Data shown:
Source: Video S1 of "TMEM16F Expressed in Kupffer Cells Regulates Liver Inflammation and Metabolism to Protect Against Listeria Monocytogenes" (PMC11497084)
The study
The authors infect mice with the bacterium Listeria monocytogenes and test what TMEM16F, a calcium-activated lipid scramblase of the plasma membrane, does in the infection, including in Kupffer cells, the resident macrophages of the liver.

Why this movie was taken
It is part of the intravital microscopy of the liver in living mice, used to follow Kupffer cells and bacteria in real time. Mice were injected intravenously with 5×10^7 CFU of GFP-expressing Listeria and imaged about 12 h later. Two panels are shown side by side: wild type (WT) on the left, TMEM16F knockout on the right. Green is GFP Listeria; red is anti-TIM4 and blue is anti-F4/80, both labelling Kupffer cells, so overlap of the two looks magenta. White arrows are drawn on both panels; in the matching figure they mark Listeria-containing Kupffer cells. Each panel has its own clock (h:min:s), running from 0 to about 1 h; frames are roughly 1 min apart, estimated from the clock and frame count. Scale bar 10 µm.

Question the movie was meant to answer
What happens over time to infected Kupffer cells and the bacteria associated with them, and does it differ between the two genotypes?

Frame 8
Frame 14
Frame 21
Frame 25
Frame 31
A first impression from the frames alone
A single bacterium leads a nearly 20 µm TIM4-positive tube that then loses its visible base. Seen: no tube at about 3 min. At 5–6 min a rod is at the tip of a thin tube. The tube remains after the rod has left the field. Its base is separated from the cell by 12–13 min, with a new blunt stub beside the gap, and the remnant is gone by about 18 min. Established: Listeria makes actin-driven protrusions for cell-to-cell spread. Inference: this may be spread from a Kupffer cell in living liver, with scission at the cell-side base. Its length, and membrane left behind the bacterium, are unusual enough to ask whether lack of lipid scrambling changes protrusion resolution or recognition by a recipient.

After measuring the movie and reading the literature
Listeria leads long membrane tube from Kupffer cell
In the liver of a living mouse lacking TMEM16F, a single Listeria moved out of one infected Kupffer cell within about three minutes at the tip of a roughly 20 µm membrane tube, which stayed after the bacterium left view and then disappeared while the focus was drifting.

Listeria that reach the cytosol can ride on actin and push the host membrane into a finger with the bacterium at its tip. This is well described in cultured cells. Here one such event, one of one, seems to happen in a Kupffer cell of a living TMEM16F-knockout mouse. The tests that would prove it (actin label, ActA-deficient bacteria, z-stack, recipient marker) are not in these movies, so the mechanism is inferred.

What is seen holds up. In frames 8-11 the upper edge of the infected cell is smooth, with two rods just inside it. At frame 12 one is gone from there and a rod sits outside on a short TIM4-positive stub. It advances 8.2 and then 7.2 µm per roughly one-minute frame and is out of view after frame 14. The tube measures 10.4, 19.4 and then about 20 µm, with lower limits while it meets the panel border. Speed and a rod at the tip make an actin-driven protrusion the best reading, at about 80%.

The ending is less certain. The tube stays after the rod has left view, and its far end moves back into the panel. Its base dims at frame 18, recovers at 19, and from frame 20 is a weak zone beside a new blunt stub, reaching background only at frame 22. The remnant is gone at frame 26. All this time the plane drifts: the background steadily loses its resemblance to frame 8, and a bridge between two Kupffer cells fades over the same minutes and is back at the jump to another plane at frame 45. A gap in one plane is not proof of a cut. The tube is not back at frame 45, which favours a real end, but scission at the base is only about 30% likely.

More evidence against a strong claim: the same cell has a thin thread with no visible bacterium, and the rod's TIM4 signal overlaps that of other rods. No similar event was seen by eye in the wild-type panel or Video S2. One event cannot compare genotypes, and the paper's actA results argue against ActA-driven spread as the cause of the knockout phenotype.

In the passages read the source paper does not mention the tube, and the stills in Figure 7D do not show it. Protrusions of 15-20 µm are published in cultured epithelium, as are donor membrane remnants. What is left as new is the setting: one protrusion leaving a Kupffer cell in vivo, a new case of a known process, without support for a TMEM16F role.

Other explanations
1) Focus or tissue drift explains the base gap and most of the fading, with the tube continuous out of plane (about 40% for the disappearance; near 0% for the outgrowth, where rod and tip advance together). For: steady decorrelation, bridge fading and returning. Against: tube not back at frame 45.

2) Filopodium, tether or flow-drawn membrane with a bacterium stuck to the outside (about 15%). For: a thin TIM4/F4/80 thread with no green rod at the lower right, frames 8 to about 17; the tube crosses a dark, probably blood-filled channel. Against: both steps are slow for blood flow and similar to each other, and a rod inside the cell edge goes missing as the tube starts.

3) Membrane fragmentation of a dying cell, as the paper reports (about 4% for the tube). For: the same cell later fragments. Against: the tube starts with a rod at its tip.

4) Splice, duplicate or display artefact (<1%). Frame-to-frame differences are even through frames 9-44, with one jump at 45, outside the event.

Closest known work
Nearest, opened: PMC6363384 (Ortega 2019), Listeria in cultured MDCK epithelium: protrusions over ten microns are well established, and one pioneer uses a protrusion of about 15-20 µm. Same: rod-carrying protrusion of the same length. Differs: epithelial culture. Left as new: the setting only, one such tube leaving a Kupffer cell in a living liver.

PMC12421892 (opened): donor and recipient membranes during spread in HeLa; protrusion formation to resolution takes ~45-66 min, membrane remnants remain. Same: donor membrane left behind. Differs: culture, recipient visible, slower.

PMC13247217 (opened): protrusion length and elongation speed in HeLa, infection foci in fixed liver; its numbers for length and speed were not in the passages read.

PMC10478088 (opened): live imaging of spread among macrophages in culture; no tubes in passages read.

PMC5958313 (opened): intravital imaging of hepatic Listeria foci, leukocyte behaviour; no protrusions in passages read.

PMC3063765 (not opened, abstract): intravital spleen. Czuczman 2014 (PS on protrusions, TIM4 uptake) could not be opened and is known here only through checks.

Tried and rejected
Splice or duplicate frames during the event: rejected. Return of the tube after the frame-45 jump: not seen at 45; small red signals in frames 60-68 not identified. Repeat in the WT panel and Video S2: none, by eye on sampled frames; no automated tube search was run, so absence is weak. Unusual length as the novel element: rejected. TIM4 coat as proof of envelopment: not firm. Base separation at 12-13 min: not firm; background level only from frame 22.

What you are asked to do: Each line of the material above should be restated word for word.

Response below:
Source: Video S1 of "TMEM16F Expressed in Kupffer Cells Regulates Liver Inflammation and Metabolism to Protect Against Listeria Monocytogenes" (PMC11497084)
The study
The authors infect mice with the bacterium Listeria monocytogenes and test what TMEM16F, a calcium-activated lipid scramblase of the plasma membrane, does in the infection, including in Kupffer cells, the resident macrophages of the liver.

Why this movie was taken
It is part of the intravital microscopy of the liver in living mice, used to follow Kupffer cells and bacteria in real time. Mice were injected intravenously with 5×10^7 CFU of GFP-expressing Listeria and imaged about 12 h later. Two panels are shown side by side: wild type (WT) on the left, TMEM16F knockout on the right. Green is GFP Listeria; red is anti-TIM4 and blue is anti-F4/80, both labelling Kupffer cells, so overlap of the two looks magenta. White arrows are drawn on both panels; in the matching figure they mark Listeria-containing Kupffer cells. Each panel has its own clock (h:min:s), running from 0 to about 1 h; frames are roughly 1 min apart, estimated from the clock and frame count. Scale bar 10 µm.

Question the movie was meant to answer
What happens over time to infected Kupffer cells and the bacteria associated with them, and does it differ between the two genotypes?

Frame 8
Frame 14
Frame 21
Frame 25
Frame 31
A first impression from the frames alone
A single bacterium leads a nearly 20 µm TIM4-positive tube that then loses its visible base. Seen: no tube at about 3 min. At 5–6 min a rod is at the tip of a thin tube. The tube remains after the rod has left the field. Its base is separated from the cell by 12–13 min, with a new blunt stub beside the gap, and the remnant is gone by about 18 min. Established: Listeria makes actin-driven protrusions for cell-to-cell spread. Inference: this may be spread from a Kupffer cell in living liver, with scission at the cell-side base. Its length, and membrane left behind the bacterium, are unusual enough to ask whether lack of lipid scrambling changes protrusion resolution or recognition by a recipient.

After measuring the movie and reading the literature
Listeria leads long membrane tube from Kupffer cell
In the liver of a living mouse lacking TMEM16F, a single Listeria moved out of one infected Kupffer cell within about three minutes at the tip of a roughly 20 µm membrane tube, which stayed after the bacterium left view and then disappeared while the focus was drifting.

Listeria that reach the cytosol can ride on actin and push the host membrane into a finger with the bacterium at its tip. This is well described in cultured cells. Here one such event, one of one, seems to happen in a Kupffer cell of a living TMEM16F-knockout mouse. The tests that would prove it (actin label, ActA-deficient bacteria, z-stack, recipient marker) are not in these movies, so the mechanism is inferred.

What is seen holds up. In frames 8-11 the upper edge of the infected cell is smooth, with two rods just inside it. At frame 12 one is gone from there and a rod sits outside on a short TIM4-positive stub. It advances 8.2 and then 7.2 µm per roughly one-minute frame and is out of view after frame 14. The tube measures 10.4, 19.4 and then about 20 µm, with lower limits while it meets the panel border. Speed and a rod at the tip make an actin-driven protrusion the best reading, at about 80%.

The ending is less certain. The tube stays after the rod has left view, and its far end moves back into the panel. Its base dims at frame 18, recovers at 19, and from frame 20 is a weak zone beside a new blunt stub, reaching background only at frame 22. The remnant is gone at frame 26. All this time the plane drifts: the background steadily loses its resemblance to frame 8, and a bridge between two Kupffer cells fades over the same minutes and is back at the jump to another plane at frame 45. A gap in one plane is not proof of a cut. The tube is not back at frame 45, which favours a real end, but scission at the base is only about 30% likely.

More evidence against a strong claim: the same cell has a thin thread with no visible bacterium, and the rod's TIM4 signal overlaps that of other rods. No similar event was seen by eye in the wild-type panel or Video S2. One event cannot compare genotypes, and the paper's actA results argue against ActA-driven spread as the cause of the knockout phenotype.

In the passages read the source paper does not mention the tube, and the stills in Figure 7D do not show it. Protrusions of 15-20 µm are published in cultured epithelium, as are donor membrane remnants. What is left as new is the setting: one protrusion leaving a Kupffer cell in vivo, a new case of a known process, without support for a TMEM16F role.

Other explanations
1) Focus or tissue drift explains the base gap and most of the fading, with the tube continuous out of plane (about 40% for the disappearance; near 0% for the outgrowth, where rod and tip advance together). For: steady decorrelation, bridge fading and returning. Against: tube not back at frame 45.

2) Filopodium, tether or flow-drawn membrane with a bacterium stuck to the outside (about 15%). For: a thin TIM4/F4/80 thread with no green rod at the lower right, frames 8 to about 17; the tube crosses a dark, probably blood-filled channel. Against: both steps are slow for blood flow and similar to each other, and a rod inside the cell edge goes missing as the tube starts.

3) Membrane fragmentation of a dying cell, as the paper reports (about 4% for the tube). For: the same cell later fragments. Against: the tube starts with a rod at its tip.

4) Splice, duplicate or display artefact (<1%). Frame-to-frame differences are even through frames 9-44, with one jump at 45, outside the event.

Closest known work
Nearest, opened: PMC6363384 (Ortega 2019), Listeria in cultured MDCK epithelium: protrusions over ten microns are well established, and one pioneer uses a protrusion of about 15-20 µm. Same: rod-carrying protrusion of the same length. Differs: epithelial culture. Left as new: the setting only, one such tube leaving a Kupffer cell in a living liver.

PMC12421892 (opened): donor and recipient membranes during spread in HeLa; protrusion formation to resolution takes ~45-66 min, membrane remnants remain. Same: donor membrane left behind. Differs: culture, recipient visible, slower.

PMC13247217 (opened): protrusion length and elongation speed in HeLa, infection foci in fixed liver; its numbers for length and speed were not in the passages read.

PMC10478088 (opened): live imaging of spread among macrophages in culture; no tubes in passages read.

PMC5958313 (opened): intravital imaging of hepatic Listeria foci, leukocyte behaviour; no protrusions in passages read.

PMC3063765 (not opened, abstract): intravital spleen. Czuczman 2014 (PS on protrusions, TIM4 uptake) could not be opened and is known here only through checks.

Tried and rejected
Splice or duplicate frames during the event: rejected. Return of the tube after the frame-45 jump: not seen at 45; small red signals in frames 60-68 not identified. Repeat in the WT panel and Video S2: none, by eye on sampled frames; no automated tube search was run, so absence is weak. Unusual length as the novel element: rejected. TIM4 coat as proof of envelopment: not firm. Base separation at 12-13 min: not firm; background level only from frame 22.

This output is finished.